Yapılan yargılama, toplanan deliller ve alınan bilirkişi raporu da değerlendirildiğinde davacının davalıdan 42.926,39 TL alacaklı olduğu ve taleple bağlı kalınarak takip tarihinden itibaren yasal faiz talep edebileceği kanaatiyle açılan davanın kısmen kabulüne, alacak faturaya dayalı olduğundan %20 icra inkar tazminatının davalıdan alınarak davacıya verilmesine karar vermek gerekmiş ve aşağıdaki şekilde hüküm kurulmuştur.
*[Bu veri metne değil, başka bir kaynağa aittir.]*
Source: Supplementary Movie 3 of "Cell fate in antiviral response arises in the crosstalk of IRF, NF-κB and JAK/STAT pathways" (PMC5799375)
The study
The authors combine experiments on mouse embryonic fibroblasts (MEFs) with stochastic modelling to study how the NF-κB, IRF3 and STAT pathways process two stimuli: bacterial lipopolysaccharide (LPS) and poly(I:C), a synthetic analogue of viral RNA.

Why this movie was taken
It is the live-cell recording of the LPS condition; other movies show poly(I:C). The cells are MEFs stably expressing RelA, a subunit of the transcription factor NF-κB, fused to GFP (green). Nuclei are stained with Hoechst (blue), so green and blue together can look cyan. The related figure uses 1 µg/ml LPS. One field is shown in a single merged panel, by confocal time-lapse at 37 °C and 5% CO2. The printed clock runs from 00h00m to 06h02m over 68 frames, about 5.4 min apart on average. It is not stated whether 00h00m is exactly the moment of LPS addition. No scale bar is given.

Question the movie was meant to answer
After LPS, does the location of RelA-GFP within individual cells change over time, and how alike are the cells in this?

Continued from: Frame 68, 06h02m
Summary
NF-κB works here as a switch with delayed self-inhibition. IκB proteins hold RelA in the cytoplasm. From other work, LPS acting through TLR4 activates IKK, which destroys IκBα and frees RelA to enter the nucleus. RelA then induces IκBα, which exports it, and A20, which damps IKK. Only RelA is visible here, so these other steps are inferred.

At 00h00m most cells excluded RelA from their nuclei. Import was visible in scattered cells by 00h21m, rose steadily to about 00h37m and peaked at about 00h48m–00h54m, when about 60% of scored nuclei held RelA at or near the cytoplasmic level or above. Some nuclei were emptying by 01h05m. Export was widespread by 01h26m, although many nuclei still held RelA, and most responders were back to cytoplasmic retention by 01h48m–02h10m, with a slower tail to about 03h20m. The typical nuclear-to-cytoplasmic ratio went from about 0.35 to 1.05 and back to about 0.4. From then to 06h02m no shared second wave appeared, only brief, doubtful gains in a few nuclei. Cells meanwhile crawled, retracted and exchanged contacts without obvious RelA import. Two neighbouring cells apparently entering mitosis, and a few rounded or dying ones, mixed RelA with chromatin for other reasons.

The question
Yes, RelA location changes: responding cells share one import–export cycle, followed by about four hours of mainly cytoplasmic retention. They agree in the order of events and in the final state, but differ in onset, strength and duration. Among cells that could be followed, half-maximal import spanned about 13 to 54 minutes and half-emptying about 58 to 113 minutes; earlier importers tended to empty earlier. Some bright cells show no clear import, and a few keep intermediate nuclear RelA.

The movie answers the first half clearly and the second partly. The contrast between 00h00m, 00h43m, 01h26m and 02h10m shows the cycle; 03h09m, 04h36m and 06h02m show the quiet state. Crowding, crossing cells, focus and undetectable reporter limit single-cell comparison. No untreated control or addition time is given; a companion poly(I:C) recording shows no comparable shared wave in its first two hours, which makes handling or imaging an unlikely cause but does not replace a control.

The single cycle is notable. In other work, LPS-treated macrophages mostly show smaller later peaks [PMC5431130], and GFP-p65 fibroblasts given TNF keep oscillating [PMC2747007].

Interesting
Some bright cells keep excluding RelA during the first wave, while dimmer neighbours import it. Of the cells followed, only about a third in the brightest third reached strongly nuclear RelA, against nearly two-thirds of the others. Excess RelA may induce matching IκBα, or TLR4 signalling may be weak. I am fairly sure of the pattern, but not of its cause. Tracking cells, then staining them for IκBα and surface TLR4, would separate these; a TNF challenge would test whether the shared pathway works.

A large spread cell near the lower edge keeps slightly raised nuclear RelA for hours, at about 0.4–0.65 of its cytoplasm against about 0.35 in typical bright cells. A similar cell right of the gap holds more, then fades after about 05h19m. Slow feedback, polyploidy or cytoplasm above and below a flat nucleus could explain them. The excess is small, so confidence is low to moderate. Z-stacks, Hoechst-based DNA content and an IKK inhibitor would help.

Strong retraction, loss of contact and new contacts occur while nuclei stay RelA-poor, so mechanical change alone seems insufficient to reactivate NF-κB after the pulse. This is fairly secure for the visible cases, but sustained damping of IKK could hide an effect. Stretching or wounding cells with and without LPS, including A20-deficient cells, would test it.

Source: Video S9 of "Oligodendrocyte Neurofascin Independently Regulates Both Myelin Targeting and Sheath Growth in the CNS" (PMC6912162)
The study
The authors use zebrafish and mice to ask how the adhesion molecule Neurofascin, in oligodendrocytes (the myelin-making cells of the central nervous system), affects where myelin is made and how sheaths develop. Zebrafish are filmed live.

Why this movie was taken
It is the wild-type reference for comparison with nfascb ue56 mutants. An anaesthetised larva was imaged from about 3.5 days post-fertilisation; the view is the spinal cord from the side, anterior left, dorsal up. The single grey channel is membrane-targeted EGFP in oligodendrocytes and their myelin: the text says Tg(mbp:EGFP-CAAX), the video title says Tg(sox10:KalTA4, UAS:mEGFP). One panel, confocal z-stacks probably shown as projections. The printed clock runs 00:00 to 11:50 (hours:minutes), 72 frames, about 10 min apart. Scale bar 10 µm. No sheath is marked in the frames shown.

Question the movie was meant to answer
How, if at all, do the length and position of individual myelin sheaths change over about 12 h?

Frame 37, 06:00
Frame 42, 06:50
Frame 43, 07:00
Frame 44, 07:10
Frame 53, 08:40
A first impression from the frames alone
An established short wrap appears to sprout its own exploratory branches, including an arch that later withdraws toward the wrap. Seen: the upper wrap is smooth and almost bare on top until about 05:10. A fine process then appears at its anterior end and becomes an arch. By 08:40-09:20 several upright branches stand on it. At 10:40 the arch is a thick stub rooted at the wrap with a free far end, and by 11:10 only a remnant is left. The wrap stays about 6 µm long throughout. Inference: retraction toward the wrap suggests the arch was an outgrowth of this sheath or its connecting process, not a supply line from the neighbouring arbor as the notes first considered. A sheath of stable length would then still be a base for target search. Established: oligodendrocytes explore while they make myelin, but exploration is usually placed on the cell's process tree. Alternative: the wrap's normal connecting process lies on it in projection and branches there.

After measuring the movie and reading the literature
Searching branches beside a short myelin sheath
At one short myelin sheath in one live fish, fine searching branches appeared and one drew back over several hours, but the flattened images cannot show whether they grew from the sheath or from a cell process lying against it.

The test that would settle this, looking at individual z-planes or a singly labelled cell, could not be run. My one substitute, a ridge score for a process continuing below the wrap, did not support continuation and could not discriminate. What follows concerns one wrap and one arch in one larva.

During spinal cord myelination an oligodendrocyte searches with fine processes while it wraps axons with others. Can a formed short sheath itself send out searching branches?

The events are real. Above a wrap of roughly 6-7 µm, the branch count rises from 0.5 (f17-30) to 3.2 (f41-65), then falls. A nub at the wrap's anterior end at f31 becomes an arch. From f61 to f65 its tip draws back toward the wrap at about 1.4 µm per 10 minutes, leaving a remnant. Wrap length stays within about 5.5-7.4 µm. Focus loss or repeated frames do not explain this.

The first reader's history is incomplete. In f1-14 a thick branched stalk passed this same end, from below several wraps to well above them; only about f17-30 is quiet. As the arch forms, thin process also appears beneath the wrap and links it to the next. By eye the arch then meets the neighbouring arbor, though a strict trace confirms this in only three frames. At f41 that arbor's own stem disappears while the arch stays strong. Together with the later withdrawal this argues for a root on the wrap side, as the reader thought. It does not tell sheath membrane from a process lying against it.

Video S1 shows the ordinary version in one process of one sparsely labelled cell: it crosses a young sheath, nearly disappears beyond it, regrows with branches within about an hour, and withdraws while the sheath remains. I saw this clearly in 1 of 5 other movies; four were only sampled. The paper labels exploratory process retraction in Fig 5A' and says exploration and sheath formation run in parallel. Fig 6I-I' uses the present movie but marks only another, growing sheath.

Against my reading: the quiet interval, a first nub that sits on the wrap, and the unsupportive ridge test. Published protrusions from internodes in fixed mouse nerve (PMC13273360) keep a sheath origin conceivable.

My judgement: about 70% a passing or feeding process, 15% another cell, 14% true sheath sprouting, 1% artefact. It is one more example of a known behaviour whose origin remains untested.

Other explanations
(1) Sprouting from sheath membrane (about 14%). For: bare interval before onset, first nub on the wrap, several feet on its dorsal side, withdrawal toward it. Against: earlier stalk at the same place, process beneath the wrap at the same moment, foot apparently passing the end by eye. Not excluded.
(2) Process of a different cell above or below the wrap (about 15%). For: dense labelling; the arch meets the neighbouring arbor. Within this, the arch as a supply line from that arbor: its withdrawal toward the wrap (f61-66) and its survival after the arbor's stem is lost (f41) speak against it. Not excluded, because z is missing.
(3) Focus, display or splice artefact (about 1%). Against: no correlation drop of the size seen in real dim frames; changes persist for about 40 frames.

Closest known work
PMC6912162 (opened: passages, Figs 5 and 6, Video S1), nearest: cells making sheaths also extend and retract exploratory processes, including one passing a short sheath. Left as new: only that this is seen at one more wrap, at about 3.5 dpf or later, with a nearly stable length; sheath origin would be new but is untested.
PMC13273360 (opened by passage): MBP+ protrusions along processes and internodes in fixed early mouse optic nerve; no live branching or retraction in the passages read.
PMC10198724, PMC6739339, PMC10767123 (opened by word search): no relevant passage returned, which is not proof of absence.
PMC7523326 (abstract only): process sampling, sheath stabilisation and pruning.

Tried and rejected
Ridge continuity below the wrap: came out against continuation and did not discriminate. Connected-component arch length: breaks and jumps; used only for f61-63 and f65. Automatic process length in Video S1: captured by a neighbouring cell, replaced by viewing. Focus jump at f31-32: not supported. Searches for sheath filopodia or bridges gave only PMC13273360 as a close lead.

HÜKÜM : Gerekçesi yukarıda ayrıntılı olarak açıklandığı üzere;
1-Davanın KISMEN KABULÜNE, KISMEN REDDİNE,
Davalı takip borçlusunun —- İcra Müdürlüğü’nün — Esas sayılı takip dosyasına yapmış olduğu itirazın kısmen iptali ile asıl alacak 42.926,59 TL üzerinden takibin devamına, fazlaya ilişkin işlemiş faiz isteminin reddine, asıl alacağa takip tarihinden itibaren % 9,00 yasal faiz uygulanmasına,
2-Kabul edilen 42.926,59 TL asıl alacağın % 20’si oranında 8.585,32 TL icra inkar tazminatının davalıdan alınarak davacıya verilmesine,
3-Harçlar Kanunu uyarınca alınması gerekli 2.932,31 TL karar ve ilam harcının peşin alınan 499,50 TL harçtan mahsubu ile bakiye 2.432,81 TL harcın davalıdan alınarak hazineye irat kaydına,
4-Davacı kendisini vekille temsil ettirdiğinden karar tarihinde yürürlükte bulunan AAÜT uyarınca hesaplanan 9.200,00 TL vekalet ücretinin davalıdan alınarak davacıya verilmesine,
5-Davalı kendisini vekille temsil ettirdiğinden karar tarihinde yürürlükte bulunan AAÜT uyarınca hesaplanan 86,84 TL vekalet ücretinin davacıdan alınarak davalıya verilmesine,
6-Davacı tarafından yapılan 80,70 TL başvuru harcı, 499,50 TL peşin harç, 11,50 vekalet harcı olmak üzere toplam 591,70 TL harcın kabul red oranı dikkate alınarak 585,78 TL lik kısmının davalıdan alınarak davacıya verilmesine,
7-Davacı tarafından yapılan tebligat, bilirkişi, posta ve diğer masraflar olmak üzere toplam 2.067,00 TL yargılama giderinin kabul red oranı dikkate alınarak 2.046,33 TL lik kısmının davalıdan alınarak davacıya verilmesine, bakiye yargılama giderinin ise davacı üzerinden bırakılmasına,
8-6325 Sayılı Yasa’ nın 18/A maddesinin 11 ve 13. Fıkraları uyarınca zorunlu arabuluculuk nedeniyle arabulucuya hazine tarafından ödenen 1.560,00 TL’ nin davanın kısmen kabul kısmen ret oranına göre hesap edilen 1.544,40 TL’sinin davalıdan alınarak, 15,60 TL’ sinin davacıdan tahsili ile hazineye irat kaydına,
9-Karar kesinleştiğinde ve talep halinde HMK Gider Avansı Tarifesinin 5. maddesi uyarınca artan gider avansının yatıran tarafa iadesine,Dair, davacı vekilininin yüzüne karşı, davalı vekilinin yokluğunda verilen gerekçeli kararın tebliğinden itibaren 2 hafta içerisinde mahkememize veya mahkememize gönderilmek üzere bulunulan yer yada başka bir yer Asliye Ticaret Mahkemesine verilecek bir dilekçe ile başvurmak ve istinaf harç ve masraflarını karşılamak koşulu ile –Bölge Adliye Mahkemesi’ne istinaf yolunun açık olduğu, istinaf dilekçesinde istinaf edilen hususlar ile nedenlerinin belirtilmesinin gerektiği, süresi içerisinde kararın istinaf edilmemesi halinde hükmün kesinleşeceği ve infaz edilebileceği açıklanmak suretiyle verilen karar açıkça okunup usulen anlatıldı.